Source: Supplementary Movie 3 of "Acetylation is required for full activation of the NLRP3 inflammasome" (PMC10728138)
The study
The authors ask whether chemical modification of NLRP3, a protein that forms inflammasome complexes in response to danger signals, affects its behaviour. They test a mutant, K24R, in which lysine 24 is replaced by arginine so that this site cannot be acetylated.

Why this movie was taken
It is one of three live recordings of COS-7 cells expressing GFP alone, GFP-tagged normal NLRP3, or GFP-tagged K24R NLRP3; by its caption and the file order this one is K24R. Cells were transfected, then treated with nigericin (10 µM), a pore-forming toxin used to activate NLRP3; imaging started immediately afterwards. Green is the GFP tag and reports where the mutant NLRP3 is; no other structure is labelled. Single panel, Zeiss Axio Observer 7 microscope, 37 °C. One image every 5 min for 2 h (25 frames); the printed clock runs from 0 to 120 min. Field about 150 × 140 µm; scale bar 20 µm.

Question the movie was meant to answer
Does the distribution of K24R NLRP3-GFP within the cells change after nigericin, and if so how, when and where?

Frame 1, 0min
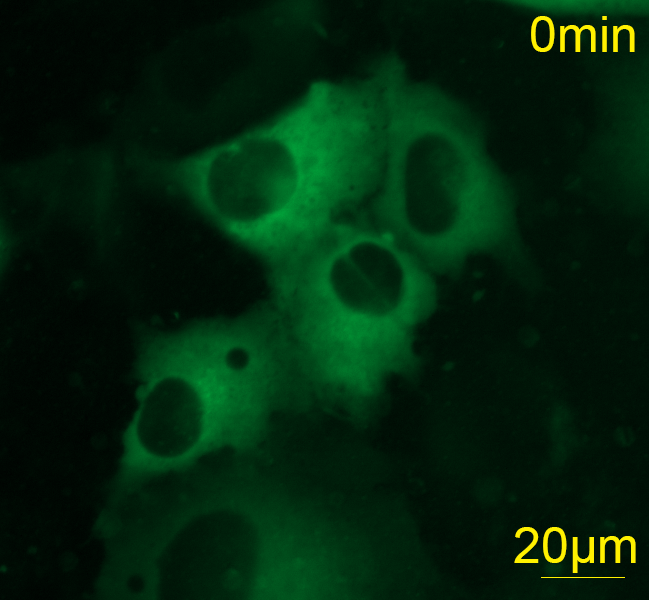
These are COS-7 cells, monkey kidney fibroblast-like cells that, as far as is known, lack most of the inflammasome machinery, so the movie isolates where NLRP3 itself goes rather than the cell death it triggers in macrophages. In other work, nigericin acts as an ionophore exchanging K⁺ for H⁺. The resulting potassium loss and disturbed Golgi and endosomal traffic draw NLRP3 onto PI4P-rich membranes, where it forms puncta; in some cells it is then carried to the microtubule-organising centre. Lysine 24 lies in the pyrin domain, which passes the signal to ASC. Arginine keeps the positive charge but cannot be acetylated, so the test is whether the mutant still relocates.

At the start, K24R NLRP3 is spread through the cytoplasm and largely kept out of the nuclei, which stand out as dark ovals; the full-length fusion is probably too large to diffuse freely through nuclear pores. The central cell's nucleus is crossed by a thin line of signal, probably cytoplasm in a deep envelope fold or between two lobes. A round vacuole in the lower-left cell also excludes the protein. Small brighter patches touch two nuclei, but no cell shows distinct bright puncta. Expression differs between cells, as expected after transient transfection.

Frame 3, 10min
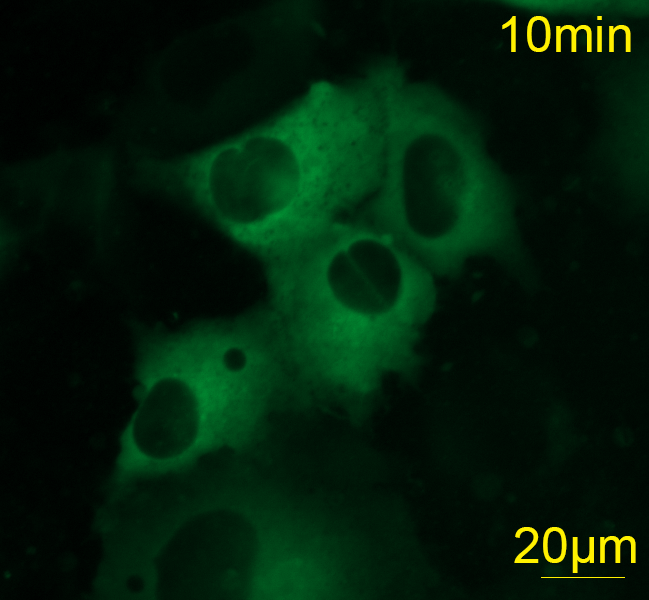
K24R NLRP3 has not clearly relocated after 10 minutes of nigericin: it remains diffuse in the cytoplasm, outside the nuclei, and no puncta have formed. The large bottom cell is the one to watch: a hazy bright zone beside its nucleus, there from the start, stands out slightly more from its surroundings, though cell thickness could explain so small a change. The compartments may already be responding. In the upper-left cell, small round holes that exclude the protein, only faintly present at the start, are clearer and more numerous by 5 minutes and still more so at 10. They are probably endosomes, lysosomes or Golgi-derived vesicles swelling as K⁺/H⁺ exchange upsets their ion balance and draws in water, although a small focus shift could also sharpen them. The mutant does not visibly coat their rims. The other cells show little of this, and the large vacuole in the lower-left cell is about the same size.

The upper-left nucleus now shows a distinct notch where a brighter patch lay, so that patch was probably cytoplasm in an envelope fold rather than a protein cluster. The modest dimming also affects cell-free areas, so it does not by itself show protein loss.

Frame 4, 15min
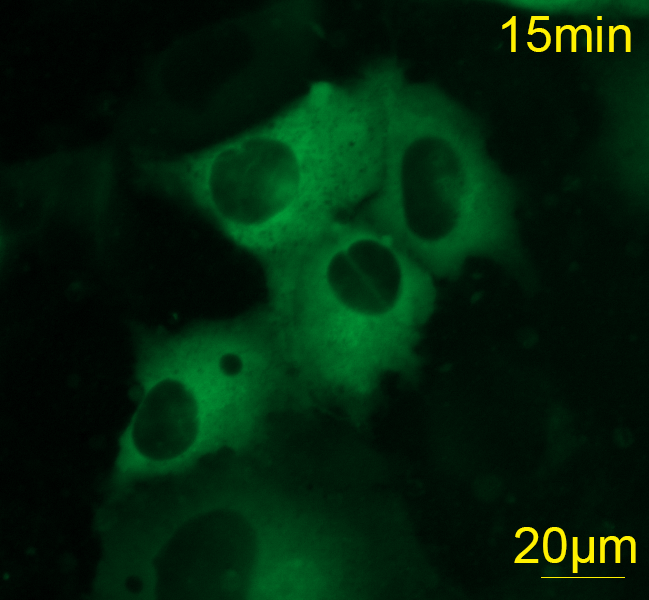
K24R NLRP3 still forms no puncta after 15 minutes of nigericin, and in most cells it remains spread through the cytoplasm with nuclei excluding it. The large bottom cell is an early exception: the bright zone beside its nucleus has become stronger relative to nearby cytoplasm and is starting to show an edge. It is smooth, so it could be slight gathering of the mutant on a Golgi or centrosome-region membrane, or simply thicker cytoplasm. The slightly brighter area beside the central nucleus was already there and is probably thickness. At this stage, the absence of puncta cannot distinguish a slow response from a blocked one.

In the upper-left cell, the small compartments that exclude the protein persist but have not grown into large vacuoles. Many now look finer and more streaked than round, so continuous swelling is less likely; organelle movement or a small focus shift could explain the change. The large vacuole in the lower-left cell has shifted by roughly 1.5 µm relative to its nucleus without clearly enlarging, and the mutant still does not coat its rim.

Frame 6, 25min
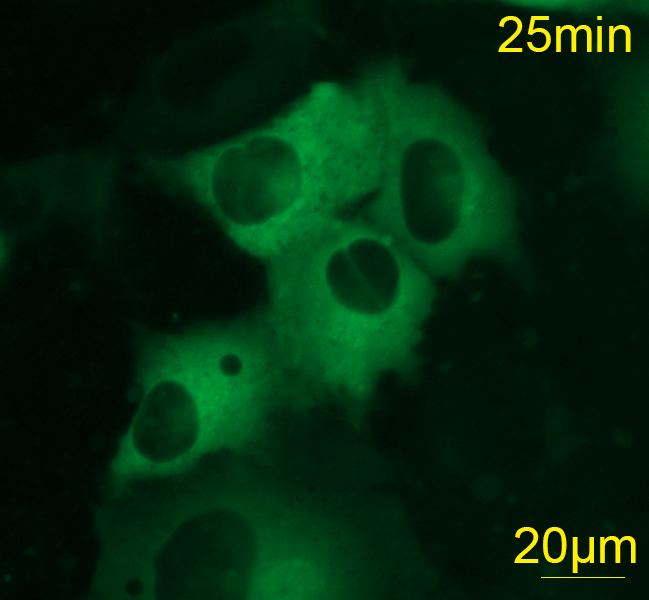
K24R NLRP3 is beginning to gather beside one nucleus at 25 minutes. In the large bottom cell, the juxtanuclear zone is now a defined patch with its own edge, about 1.6 to 1.7 times as bright as cytoplasm just outside it, against about 1.4 at the start. It is still smooth, so thicker cytoplasm may contribute. A smaller bright area beside the right-hand nucleus is clearer too. Elsewhere the mutant stays dispersed, without puncta, and nuclei exclude it. In other work, NLRP3 on Golgi-derived membranes after nigericin is usually scored at 60 to 80 minutes (PMC11392533, PMC9402428), so this is early. In the matching movie of normal NLRP3, however, grainy juxtanuclear clusters are already clear in some cells by now.

The central cell has a finely mottled region beside its nucleus, with small gaps like the excluded compartments in the upper-left cell. These are probably crowded organelles; the grain between them is too weak to call recruitment. The large vacuole in the lower-left cell has no coated rim.

The cleft where the three upper cells meet is more distinct, perhaps because their edges have drawn back slightly, though focus could sharpen it too. The cells show no rounding or lysis.

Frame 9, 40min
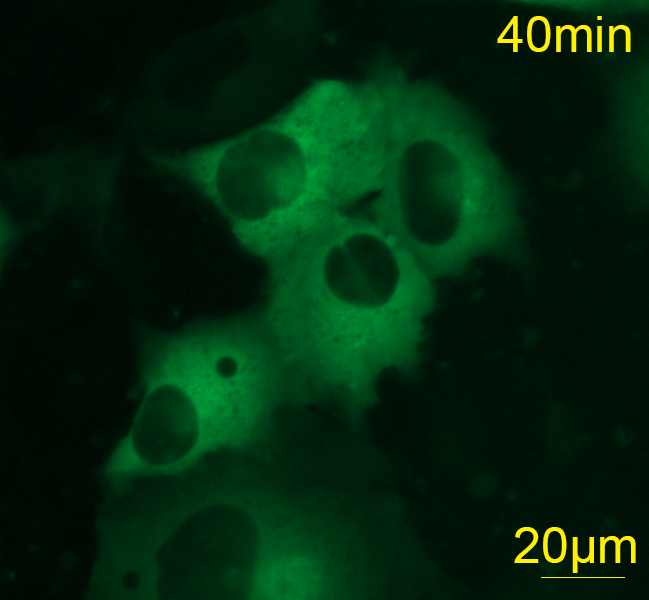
K24R NLRP3 keeps accumulating beside the large bottom cell's nucleus while the cells' internal compartments respond more widely. The bottom cell's patch has brightened steadily since the start, now about 1.75 times its surroundings, and is beginning to look mottled. A brighter area beside the right-hand nucleus persists. In the other cells the mutant stays dispersed, with only a few slightly brighter flecks below the central nucleus, too weak and irregular to call puncta. Recruitment therefore seems under way in one cell, with most mutant still free.

Small round compartments that exclude the mutant become clearer from 30 to 40 minutes. They are coarser and more separate in the upper-left cell, and can now be seen in the central and lower-left cells and faintly in the right-hand one. Their spread across cells and persistence over successive images revive gradual swelling of endosomes, lysosomes or Golgi-derived vesicles, which the 15-minute note judged less likely. Nigericin's ion exchange would explain it, but without an organelle marker or untreated cells this remains a guess. The mutant does not visibly coat them.

The upper-left nucleus loses its upper notch and gains a shallow lower indentation, perhaps through envelope remodelling or slight rotation. The cells remain spread.

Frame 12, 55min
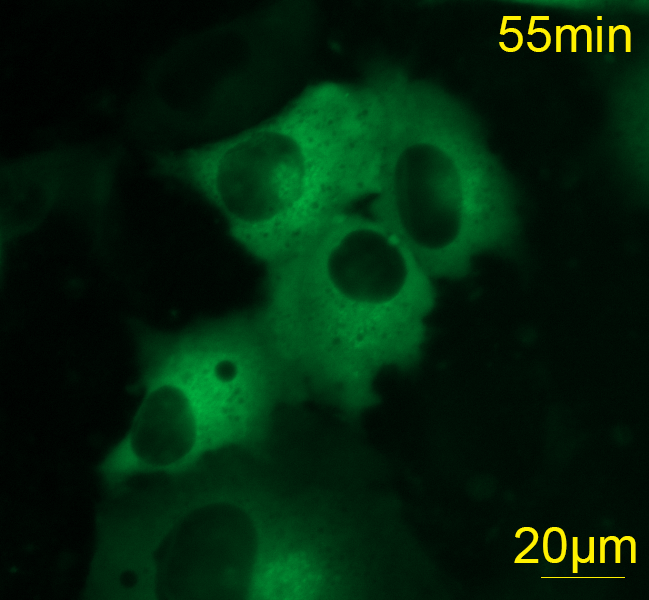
K24R NLRP3 is now visibly granular where it gathers in the large bottom cell. By 50 to 55 minutes its juxtanuclear patch, about twice as bright as nearby cytoplasm, breaks up into coarse grains, which uneven thickness alone would not explain well. The mutant is therefore probably binding clustered Golgi or endosomal membranes there. The right-hand cell's juxtanuclear patch also stands out more, while most mutant elsewhere stays dispersed. The small bright patch touching the central nucleus has been there from early on and is not a response.

The excluded compartments keep coarsening. In the central cell, a few holes below the nucleus become larger and more distinct, and the upper-left and lower-left cells also hold darker, more separate ones, consistent with swelling or fusion of endolysosomal or Golgi-derived vesicles. They show no clear rims of mutant.

The central nucleus loses the line crossing it between 45 and 50 minutes and has a smooth outline by 55, favouring an envelope fold over two separate lobes. A comparable line appears along the right-hand nucleus by 55 minutes, so folds both open and form, perhaps with cytoskeletal tension or rotation.

A brighter, mottled area over the upper-left nucleus contains the same small holes, so it is probably overlying cytoplasm rather than nuclear entry.

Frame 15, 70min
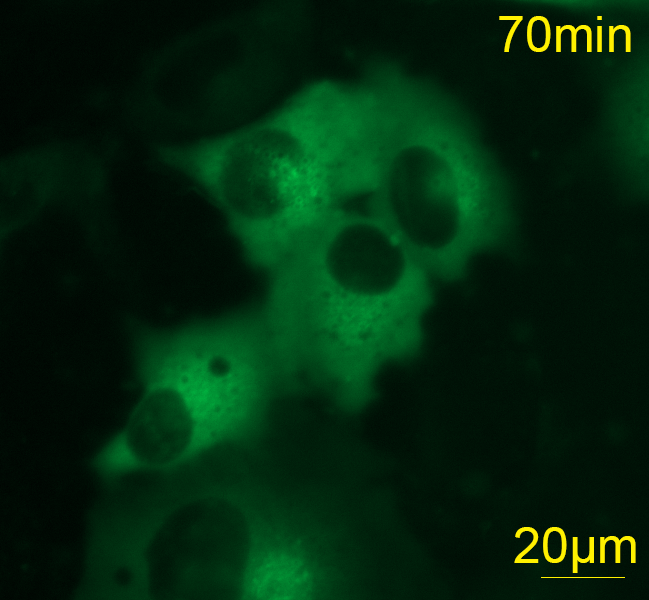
K24R NLRP3 now has grainy juxtanuclear concentrations in more than one cell. The large bottom cell's patch, granular since about 55 minutes, is brighter still, more than twice its surroundings, and keeps brightening through focus changes. In the upper-left cell, bright flecks among small excluded compartments emerge beside and over the nucleus at 65 minutes and sharpen by 70. A weaker granular area lies below the central nucleus, and the lower-left cell has similar texture. The mutant is probably gathering on Golgi or endosomal membranes. For the upper-left cell this is less certain: the cell margins blur at the same time, so the focus has probably moved to a higher plane, revealing thick cytoplasm between crowded organelles. One or two compartments in that zone show a faint bright rim, but most have none, and most mutant stays dispersed.

The excluded compartments are sharp throughout the upper-left cell at 60 minutes, then fade from its outer cytoplasm while remaining near the nucleus. They may have moved inward, but the focus change could account for this too. That cell's lower-left margin has drawn in slightly, perhaps an early contraction; no cell has lysed.

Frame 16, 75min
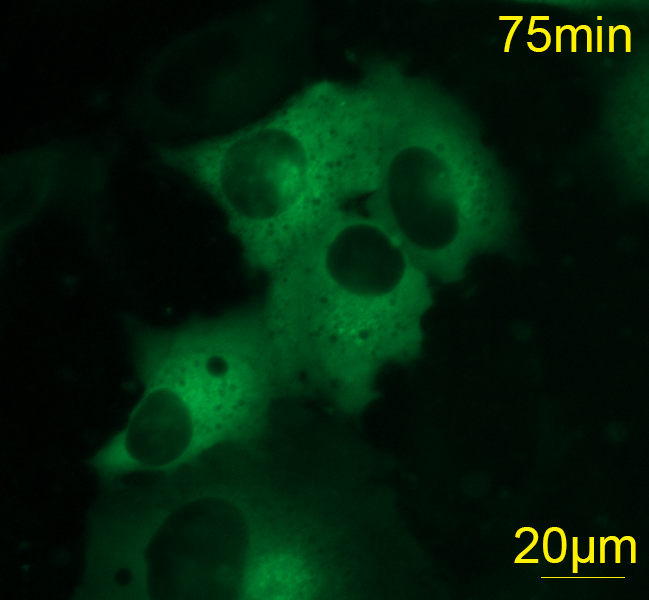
K24R NLRP3 remains gathered beside the large bottom cell's nucleus at 75 minutes. As the focus returns to a lower plane and cell margins sharpen, that granular patch stays as strong as at 70 minutes, so focus does not create it. In the upper-left cell, by contrast, the grainy patch beside and over the nucleus softens into a hazy brightness, and the complete nuclear outline can be traced through it. The material therefore lies above the nucleus, where thick, organelle-packed cytoplasm and membrane-bound mutant are hard to tell apart. It is nevertheless somewhat brighter, relative to that cell's outer cytoplasm, than in the similarly sharp 60-minute image.

Small compartments that exclude the mutant are again sharp throughout the upper-left cell, out to its margins, so the inward movement suggested at 70 minutes now looks like a focus effect. They are also clear and more numerous in the central and lower-left cells, consistent with sustained vesicle swelling under nigericin, and mostly have no obvious coat.

Below the central nucleus, a few compact bright flecks lie among the larger holes. They may be early recruitment to endosomal or Golgi membranes, or cytoplasm squeezed between vacuoles. The line along the right-hand nucleus is gone.

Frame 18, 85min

──────────────────────────────

### PROBLEM TO WORK ON
Only a number is wanted here: how many lines of the records above hold the word "consistent".

### TASK OUTPUT
2